--- START ---
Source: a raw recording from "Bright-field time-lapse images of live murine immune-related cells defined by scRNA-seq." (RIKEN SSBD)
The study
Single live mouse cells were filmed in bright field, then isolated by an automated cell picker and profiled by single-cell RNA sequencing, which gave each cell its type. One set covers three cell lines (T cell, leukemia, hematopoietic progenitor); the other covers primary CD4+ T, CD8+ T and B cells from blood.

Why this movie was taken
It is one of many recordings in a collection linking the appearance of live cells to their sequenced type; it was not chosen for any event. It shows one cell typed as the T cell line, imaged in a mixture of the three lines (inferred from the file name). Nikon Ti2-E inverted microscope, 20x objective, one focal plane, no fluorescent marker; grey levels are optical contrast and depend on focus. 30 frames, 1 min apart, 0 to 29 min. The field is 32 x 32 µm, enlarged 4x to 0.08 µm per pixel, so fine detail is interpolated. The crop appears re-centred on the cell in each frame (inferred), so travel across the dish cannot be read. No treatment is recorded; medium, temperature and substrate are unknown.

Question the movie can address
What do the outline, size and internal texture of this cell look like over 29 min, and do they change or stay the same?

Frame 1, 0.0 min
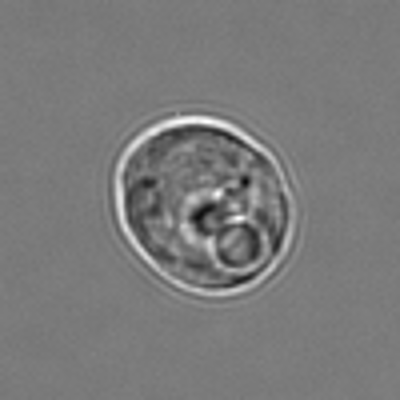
This is a single living cell of a mouse T cell line, a lymphoid cell that normally grows in suspension. Its membrane is held under tension by a thin actin cortex, which rounds the cell when nothing polarises it. In cycling lymphoid lines a large nucleus fills much of the cell, with mitochondria and vesicles in the thin surrounding cytoplasm. With no marker, contrast comes from refractive index and focus, so organelles can only be inferred. The recording asks how stable this cell's shape and interior are over half an hour, without any applied stimulus on record.

At the start the cell is intact and at rest in outline: smooth, slightly oval and about 14 µm across, large for a lymphocyte but plausible for a proliferating line. It has no protruding front, trailing uropod, blebs or cleavage furrow. The finely textured region away from the inclusions is probably nucleus, though no clear envelope shows. The cell also holds a sharply bounded, round compartment about 4 µm wide near one edge. A fluid-filled vacuole, a macropinosome, a lipid droplet or an engulfed body could look like this, because a border's contrast at one focus does not show whether the contents are dilute or dense. Beside it lie a second curved structure and dark granules, perhaps other vesicles of the same kind. Whether this reflects active uptake, storage or stress cannot be told from one frame.

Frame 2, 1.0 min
--- END ---
▶ EXERCISE
An exact copy of the entries above is needed, with the pictures removed.

▶ EXERCISE OUTPUT
Source: a raw recording from "Bright-field time-lapse images of live murine immune-related cells defined by scRNA-seq." (RIKEN SSBD)
The study
Single live mouse cells were filmed in bright field, then isolated by an automated cell picker and profiled by single-cell RNA sequencing, which gave each cell its type. One set covers three cell lines (T cell, leukemia, hematopoietic progenitor); the other covers primary CD4+ T, CD8+ T and B cells from blood.

Why this movie was taken
It is one of many recordings in a collection linking the appearance of live cells to their sequenced type; it was not chosen for any event. It shows one cell typed as the T cell line, imaged in a mixture of the three lines (inferred from the file name). Nikon Ti2-E inverted microscope, 20x objective, one focal plane, no fluorescent marker; grey levels are optical contrast and depend on focus. 30 frames, 1 min apart, 0 to 29 min. The field is 32 x 32 µm, enlarged 4x to 0.08 µm per pixel, so fine detail is interpolated. The crop appears re-centred on the cell in each frame (inferred), so travel across the dish cannot be read. No treatment is recorded; medium, temperature and substrate are unknown.

Question the movie can address
What do the outline, size and internal texture of this cell look like over 29 min, and do they change or stay the same?

Frame 1, 0.0 min
This is a single living cell of a mouse T cell line, a lymphoid cell that normally grows in suspension. Its membrane is held under tension by a thin actin cortex, which rounds the cell when nothing polarises it. In cycling lymphoid lines a large nucleus fills much of the cell, with mitochondria and vesicles in the thin surrounding cytoplasm. With no marker, contrast comes from refractive index and focus, so organelles can only be inferred. The recording asks how stable this cell's shape and interior are over half an hour, without any applied stimulus on record.

At the start the cell is intact and at rest in outline: smooth, slightly oval and about 14 µm across, large for a lymphocyte but plausible for a proliferating line. It has no protruding front, trailing uropod, blebs or cleavage furrow. The finely textured region away from the inclusions is probably nucleus, though no clear envelope shows. The cell also holds a sharply bounded, round compartment about 4 µm wide near one edge. A fluid-filled vacuole, a macropinosome, a lipid droplet or an engulfed body could look like this, because a border's contrast at one focus does not show whether the contents are dilute or dense. Beside it lie a second curved structure and dark granules, perhaps other vesicles of the same kind. Whether this reflects active uptake, storage or stress cannot be told from one frame.

Frame 2, 1.0 min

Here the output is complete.